* **TASK GOAL**
Please state how many lines in the records that follow include "this", with no other output.

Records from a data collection
· · ·
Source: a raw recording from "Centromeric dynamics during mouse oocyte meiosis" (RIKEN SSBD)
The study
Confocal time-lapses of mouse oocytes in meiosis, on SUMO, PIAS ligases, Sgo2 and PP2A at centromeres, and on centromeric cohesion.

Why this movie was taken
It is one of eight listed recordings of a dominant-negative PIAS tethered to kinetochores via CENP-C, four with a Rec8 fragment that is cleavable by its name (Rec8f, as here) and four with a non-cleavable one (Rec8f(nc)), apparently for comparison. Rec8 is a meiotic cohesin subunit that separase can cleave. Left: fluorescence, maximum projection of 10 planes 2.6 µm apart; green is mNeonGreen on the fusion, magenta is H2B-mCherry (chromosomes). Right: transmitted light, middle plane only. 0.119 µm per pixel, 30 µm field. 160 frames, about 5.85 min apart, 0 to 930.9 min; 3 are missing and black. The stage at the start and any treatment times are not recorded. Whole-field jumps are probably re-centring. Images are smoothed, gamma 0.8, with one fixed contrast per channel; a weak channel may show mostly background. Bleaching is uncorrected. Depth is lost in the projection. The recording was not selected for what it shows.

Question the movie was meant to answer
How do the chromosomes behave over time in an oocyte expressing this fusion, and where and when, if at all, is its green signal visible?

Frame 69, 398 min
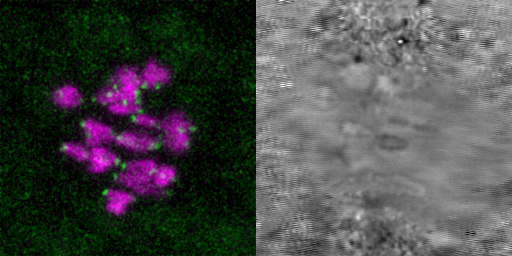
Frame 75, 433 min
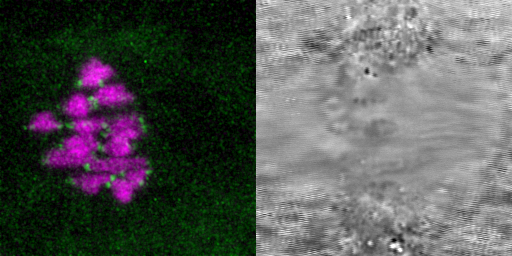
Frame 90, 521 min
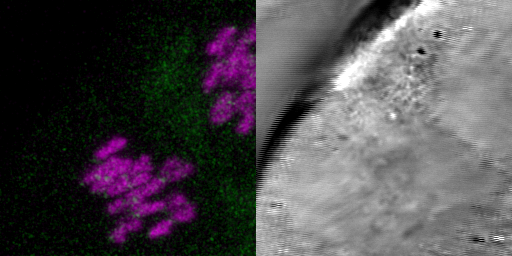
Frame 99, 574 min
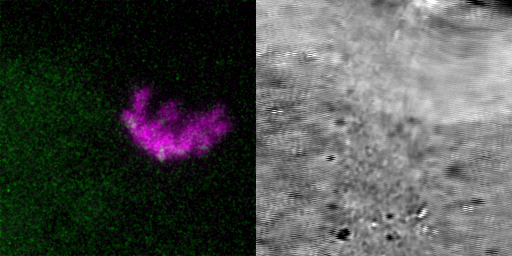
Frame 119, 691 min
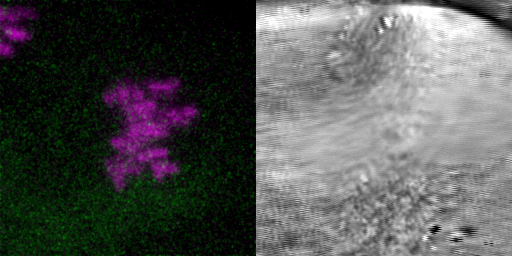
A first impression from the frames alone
Kinetochore-bound fusion drops abruptly at anaphase I, while a fraction stays bound. Seen: foci are bright at 504-509 min and fall to about a third by 521-539 min, while H2B falls only by about a quarter. Faint foci persist on the leading edge of the crescent to about 597 min. Known: separase becomes active at anaphase and can cut Rec8. Inference: by its name, the Rec8 fragment links mNeonGreen-PIAS to CENP-C, so cleavage could release it. The residue is as interesting as the drop: it could be uncut fusion protected at centromeres, in the way Sgo2-PP2A protects native Rec8. However, foci also drop in the companion non-cleavable recordings (to 0.4-0.5, against about 0.3 here), so part of the fall must have another cause, such as depth, geometry or kinetochore remodelling.

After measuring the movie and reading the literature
Kinetochore tag dims sharply as homologs part
In six of six mouse eggs examined, the glowing protein tied to the kinetochores dims sharply when paired chromosomes separate, including three eggs whose tether should not be cuttable, so the dimming alone does not show that separase cut it.

The tests that would settle the cause cannot be run on these files: no second tag on the CENP-C side, no z-stacks, no separase inhibition, no Sgo2 loss. What can be compared, a cleavable with a non-cleavable linker, does not separate reliably.

What is seen is firm. As homologous chromosomes part, the mNeonGreen foci at the kinetochores dim within about 12 min, to 0.36 of the previous level in the main movie or 0.50 with a longer baseline; H2B is at 0.73. Ordinary two-frame changes in 34 pairs never went below 0.60. A residue sits on the convex edge of the crescent until about 615 min.

The drop occurs in 6 of 6 oocytes: three cleavable (0.36, 0.37, 0.29) and three non-cleavable (0.49, 0.52, 0.60). A linker that should not be cut therefore does not prevent a fall to about half. Non-cleavable foci return to 0.87-1.02 of metaphase in telophase, so part of their drop is apparent.

Some added cutting in the cleavable oocytes is plausible. All three drop more in the first frame, and recover somewhat less on average in telophase (p 0.1). Against it, one frame later the order is gone (p 0.75), H2B correction gives p 0.15, and at 40-60 frames the cleavable foci are no dimmer (0.30, 0.36, 0.58 against 0.46, 0.20, 0.29; p 0.85). The first-frame result (p 0.05, the minimum with three against three) is one of about ten uncorrected comparisons.

The projection could contribute. Planes are 2.6 µm apart, chromosomes move fast, and sets touch the field edge. A simulated blur of 2 px halves the foci while leaving median H2B unchanged, so H2B correction cannot exclude it; yet H2B fine contrast does not fall at separation. Black-level clipping changes foci by at most 4%. Averaging frames hides the first-frame difference, and choosing that frame creates it.

Protection of the residue by Sgo2-PP2A is untested. Uncut reporter, newly bound fusion and bleed-through do as well, and cleavage itself is not shown.

Separase sensors on histones, including a Rec8 one, are known to release their fluorophore around anaphase I in mouse oocytes (PMC12017502); the worm CPAR-1 study shows the controls needed (PMC4412405). The likely source, Ding et al. 2018, was found only as a citation and could not be read; its title and these file names suggest that release at anaphase is the experiment's premise (inference). What remains is a caution: focal dimming at anaphase is not by itself a cleavage readout.

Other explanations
A. Shared fall, no detectable cleavage (0.4). For: 3 of 3 non-cleavable oocytes drop to 0.49-0.60; non-cleavable foci come back to 0.87-1.02 of metaphase at frames 7-13, so part of their drop is apparent, not loss; no difference by MII. Against: the first-frame drop is largest in all three cleavable oocytes.
B. Cleavage as main cause (0.1). For: timing, construct name, known separase activation. Against: the non-cleavable drops; equal MII levels.
C. Residue protected by Sgo2-PP2A (below 0.1). For: a residue exists. Against or untested: equally explained by incomplete cutting of an over-expressed reporter, newly bound fusion, bleed-through or no cutting at all; no Sgo2 readout.
D. Blur or focus. For: 2 px of blur gives the observed size and leaves median H2B unchanged. Against: H2B fine contrast does not fall at separation in any of the six.
E. Bleaching: foci decline slowly (1.4-1.6 times over 20-30 frames); too slow for the step. Clipping: excluded.
F. A second fall at about frames +15 to +25 in 6 of 6, both constructs; probably de-clustering and sister-kinetochore splitting (inference).

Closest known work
Nearest, PMC12017502 (opened by search words): histone-fused Scc1 and Rec8 separase sensors in mouse oocytes; eGFP leaves the chromosomes when the sensor is cut around anaphase I. Same: linker type, live mouse oocyte, timing. Differs: histone tether and a second colour on the retained side. Left as new: only that a kinetochore-tethered version dims with either linker, which is a caution about the measure, not new biology.
PMC12436617 (opened by search words): similar chromosome-bound Scc1 sensor; cites Ding 2018 for SUMO/PIAS after anaphase I. Differs: no kinetochore tether.
PMC4412405 (opened by search words): GFP::CPAR-1 lost abruptly at anaphase I in C. elegans, with a tag on the other side and a site mutant that keep the signal. Differs: species, substrate, and it has the controls missing here.
PMC8629431 (opened by search words): separase cleavage of centromeric REC8 in mouse meiosis I. Differs: endogenous cohesin.

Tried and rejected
- Shifting the time zero, minimum of frames 0-2, and windows to frame 60: only frame 0 separates the constructs.
- Integrated green over H2B: telophase over metaphase 1.1, 1.5, 1.5 (cleavable), 1.7, 3.2, 2.7 (non-cleavable). Same direction as cleavage, but dominated by ring background, haze and bleed-through (negative before nuclear breakdown, L26 baseline unreliable); it also does not fall overall in any oocyte. Not relied on.
- Whole-field noise subtraction fails where background is clipped black; replaced by a ring.
- Clipping (0-4% effect), saturation and bleaching as cause of the step: rejected. Blur: not rejected.
- Border contact: in frames 0-2 every movie has sets touching the field edge in at least one frame.
· · ·
* **RESPONSE TO THE TASK**
2